BARCELONA, Spain – Nearly 10 years ago, former UK Prime Minister David Cameron commissioned economist Lord Jim O'Neill to compile a report on the rapidly growing global threat of antibiotic resistance.

Jointly sponsored by the UK government and the Wellcome Trust, that report was published in May 2016. Among its several main findings and recommendations, which have since been widely disseminated, was a call to promote new, rapid diagnostic tests to reduce the unnecessary use of antibiotics.

At the European Society of Clinical Microbiology and Infectious Diseases global congress (ESCMID Global) held here this week, O'Neill, former commercial secretary of the UK Treasury and chief economist for Goldman Sachs, joined clinicians and scientists to discuss progress made since the report and review remaining challenges as part of a symposium sponsored by Marcy l'Étoile, France-based international diagnostics firm BioMérieux.

O'Neill's report at the time estimated that approximately 700,000 deaths annually worldwide could be attributed to antimicrobial resistance, and predicted that number could balloon to 10 million people per year by 2050 if no coordinated actions were taken to mitigate the problem.

The good news, O'Neill noted at the symposium, is that there have been signs of progress — some of it related to public policy, and some of it not. For instance, he said, in a phenomenon he and his colleagues have referred to as the "Shake Shack effect," some antibiotic resistance overuse, particularly in the US, has been curbed by the growing desire by consumers to avoid factory-farmed meats.

In addition, the United Nations General Assembly plans to hold a high-level meeting on AMR this September, which should serve to retrain the spotlight on the issue. Nevertheless, O'Neill noted, the topic is not in the news cycle nearly enough. "Antimicrobial resistance needs its own Greta Thunberg or, when it comes to new antibiotics or drugs, its own Elon Musk," he said, noting that the issue needs more attention in order to pressure policymakers to initiate change.

His specific message to the symposium attendees, however, was that their work in researching, developing, and promoting the use of new, rapid diagnostic technologies remained imperative.

"At the time of that review, we learned that even if we get new antibiotics, [they will fail] unless we use them better — we say 'access not excess' — as too many places get them too easily and administer them too readily," O'Neill said. "We need a permanent reduction in treating these things like sweets."

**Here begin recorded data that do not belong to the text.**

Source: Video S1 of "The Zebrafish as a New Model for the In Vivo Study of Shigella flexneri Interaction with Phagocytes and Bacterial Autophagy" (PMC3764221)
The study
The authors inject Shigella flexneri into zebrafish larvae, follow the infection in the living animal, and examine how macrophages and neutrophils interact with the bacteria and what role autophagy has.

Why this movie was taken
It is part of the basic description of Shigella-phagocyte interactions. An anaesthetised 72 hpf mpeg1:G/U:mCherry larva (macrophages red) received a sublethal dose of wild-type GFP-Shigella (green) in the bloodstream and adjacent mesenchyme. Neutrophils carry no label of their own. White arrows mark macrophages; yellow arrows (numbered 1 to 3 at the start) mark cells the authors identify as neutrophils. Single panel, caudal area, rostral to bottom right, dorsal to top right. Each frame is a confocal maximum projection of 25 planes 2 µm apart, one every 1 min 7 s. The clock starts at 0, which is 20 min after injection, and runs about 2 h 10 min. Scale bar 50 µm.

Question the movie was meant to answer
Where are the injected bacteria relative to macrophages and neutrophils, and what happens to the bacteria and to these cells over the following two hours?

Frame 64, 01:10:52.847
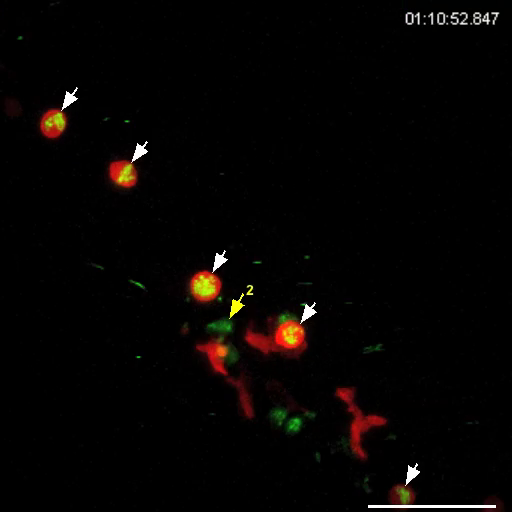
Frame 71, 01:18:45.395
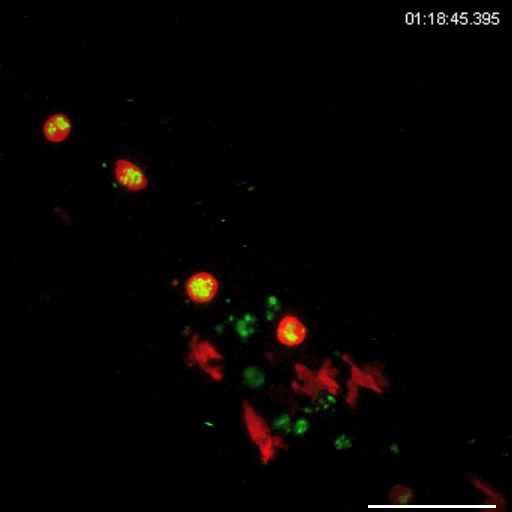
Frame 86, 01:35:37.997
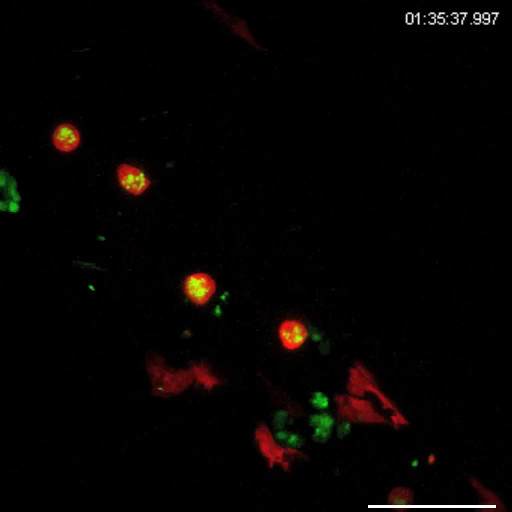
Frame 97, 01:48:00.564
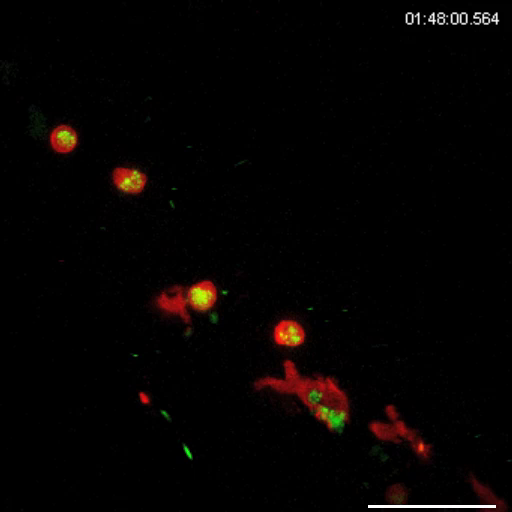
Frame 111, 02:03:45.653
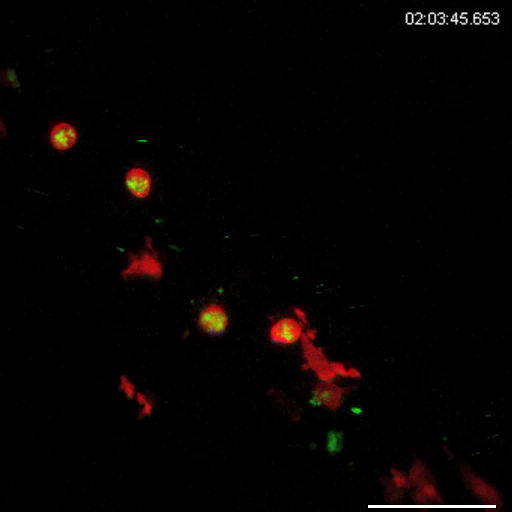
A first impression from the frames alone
Swarm-like gathering of laden neutrophils, then macrophage covering and partial dispersal. Seen: two GFP bodies stay fixed from about frame 30. From about frames 70-86 several mCherry-negative GFP cells join them, including probable neutrophil 2. Lightly loaded macrophages surround the group and spread across it by frame 93, then GFP bodies re-emerge or leave. Known: neutrophil swarms form around dead cells in zebrafish, and macrophages elsewhere can cover a damage site and limit swarming. Inference: the fixed bodies may be dying laden neutrophils that seed a small swarm, with macrophages acting to end it rather than to eat it. No signal or death marker is visible, and projection overlap could mimic covering.

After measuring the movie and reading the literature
Neutrophils briefly cluster, then macrophages overlap them
In one cluster in one Shigella-infected fish larva, several bacteria-filled, unlabelled cells (probably neutrophils) gathered for about 20 minutes beside two parked ones; macrophages, already close by, then overlapped the group in the image for some 15 minutes, and most of its green signal was later gone, for reasons the film cannot show.

What the film cannot test comes first. The cells called neutrophils are unlabelled, there is no death dye, every image is a projection, and nothing was perturbed. Everything below rests on one cluster in one larva.

Two green, mCherry-negative bodies appear at frames 29-30 beside a macrophage and barely move for about 40 minutes. The authors mark them as neutrophil in the 1:11 panel of Fig. 3A. From about frame 69 other bacteria-laden, mCherry-negative cells arrive from two sides. Green area rises from 74 to 181 µm², and two bodies become five to seven by eye. For about 15 frames this is the densest green spot in the field. The neighbouring round macrophage stays put, so it is not drift.

Covering is also visible. At frames 94-98 red overlies 63% of the green; only 1% of other frames would do so at the same place. The excess is clear at frames 89-98, weak to 104, then gone. Green area falls from 219 to 46 µm², rebounds as a motile cell emerges, and ends near 30. Some puncta remain in or against a rounding mCherry cell. Engulfment, departure and loss of GFP cannot be separated.

Several measurements oppose a swarm that macrophages end. Both seeds (2 of 2) move about 6 µm once others come, so they do not behave as inert corpses, though they could be pushed. Macrophages are already abundant at frames 66-72, before the green peak, although the lag correlation is too weak to prove order. They had touched the pair earlier. Movement toward the site is slight, matched by 3% of other sites, and tracks during the covering run inward. Green areas of similar order occur elsewhere earlier.

Of three other movies with labelled macrophages, one, S3, shows a partly similar sequence, with little overlap excess and bursting macrophages as an added green source. S5 does not, nor do the sampled frames of S2.

Fig. 3A shows the pair but not the gathering; the text read does not describe it. Fig. S3 shows that infected cells die and leukocytes take up debris in this model, but not here. Pioneer-centred wound swarms, macrophage cloaking (review), receptor-driven dispersal and macrophage uptake of particle-laden neutrophils are known. I read this as ordinary gathering and clean-up (about 55%), chance crossing being the main rival.

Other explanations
1. Chance crossing of patrolling phagocytes in a crowded strip, covering only by projection: about 0.27. For: maximum projection of 25 planes; green densities of similar order elsewhere earlier; weak directionality; n = 1. Against: this was the densest place in the field for about 15 frames, and overlap exceeds both spatial and temporal controls.
2. Pioneer-seeded swarm ended by macrophage cloaking (first reader): about 0.08. For: parked seeds, later gathering, later covering. Against: the pair recruited nobody for about 40 min; 2 of 2 seeds moved once others came; macrophages were present before the green peak and had touched the pair before; tracks during covering are inward, not outward; no death marker.
3. Remains of a burst infected macrophage rather than neutrophils: about 0.08 as the whole account; about 0.25 as a contributor to the two seeds, since an infected round macrophage at the left is seen at f28 and replaced by green bodies over f29-33, and S3 shows bursting macrophages feeding such clusters.
4. Drift, splice or bleaching artefact: about 0.02.

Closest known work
NEAREST OPENED: PMC8298094 (passages). In wounded zebrafish, swarms form round a rounded, non-motile pioneer neutrophil that releases chromatin. Same: parked cell, later convergence. Differs: wound, labelled neutrophils, release seen; here bacteria, unlabelled cells, seeds that later move, no release seen.
PMC9038224 (review, passages): resident macrophages cloak micro-lesions and so prevent attractant gradients (Uderhardt 2019; primary paper not found openly); receptor desensitisation also ends swarms. Differs: cloaking there pre-empts; overlap here follows.
PMC6856356 (passages): zebrafish wound neutrophils cluster via Cxcr1 and disperse via Cxcr2, an account of dispersal that does not invoke macrophages.
PMC6746390 (passages): zebrafish macrophages efferocytose whole bead-laden neutrophils, and neutrophils pass conidia to macrophages. Same cell pair; differs in cargo.
PMC7289964 (review, passages): no such event in the passages returned.
PMC7372224 (abstract only): wound swarms need calcium/LTB4 signalling.
LEFT AS NEW: only one undescribed instance, in Shigella infection, of gathering followed by macrophage overlap; no new mechanism.

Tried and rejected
Centroid trackers for the pair drifted and were replaced by spot linking. Two of four drift references hopped; one stable one was used. The strict spot detector undercounted and the loose one counts puncta, so area is the main measure. Directionality was weak and post hoc, and inward during supposed dispersal. Red dips at GFP bodies, as a sign of phagosomes, were inconsistent. Red-green lag correlation was weak, so my earlier stronger statement that macrophages lead was softened. S2, opened late, was judged by eye on 20 frames only.

He also proposed that the healthcare system needs to start embracing everyday modern technologies like smartphones "to help medical professionals know, rather than an educated guess, whether an antibiotic is needed, and if so, what kind of antibiotic. Why is technology in general not being made central in our health systems to empower physicians to show patients immediately: 'You don't need an antibiotic, here's the evidence'?"

The phrase "educated guess" came up frequently in the presentations of other scientists and clinicians during the symposium.

According to Romney Humphries, professor of pathology, microbiology, and immunology and director of the infectious disease laboratory and division of laboratory medicine at Vanderbilt University Medical Center, physicians in general mostly still pick antibiotics for patients mostly with educated guesses based on available data, "and do a pretty good job."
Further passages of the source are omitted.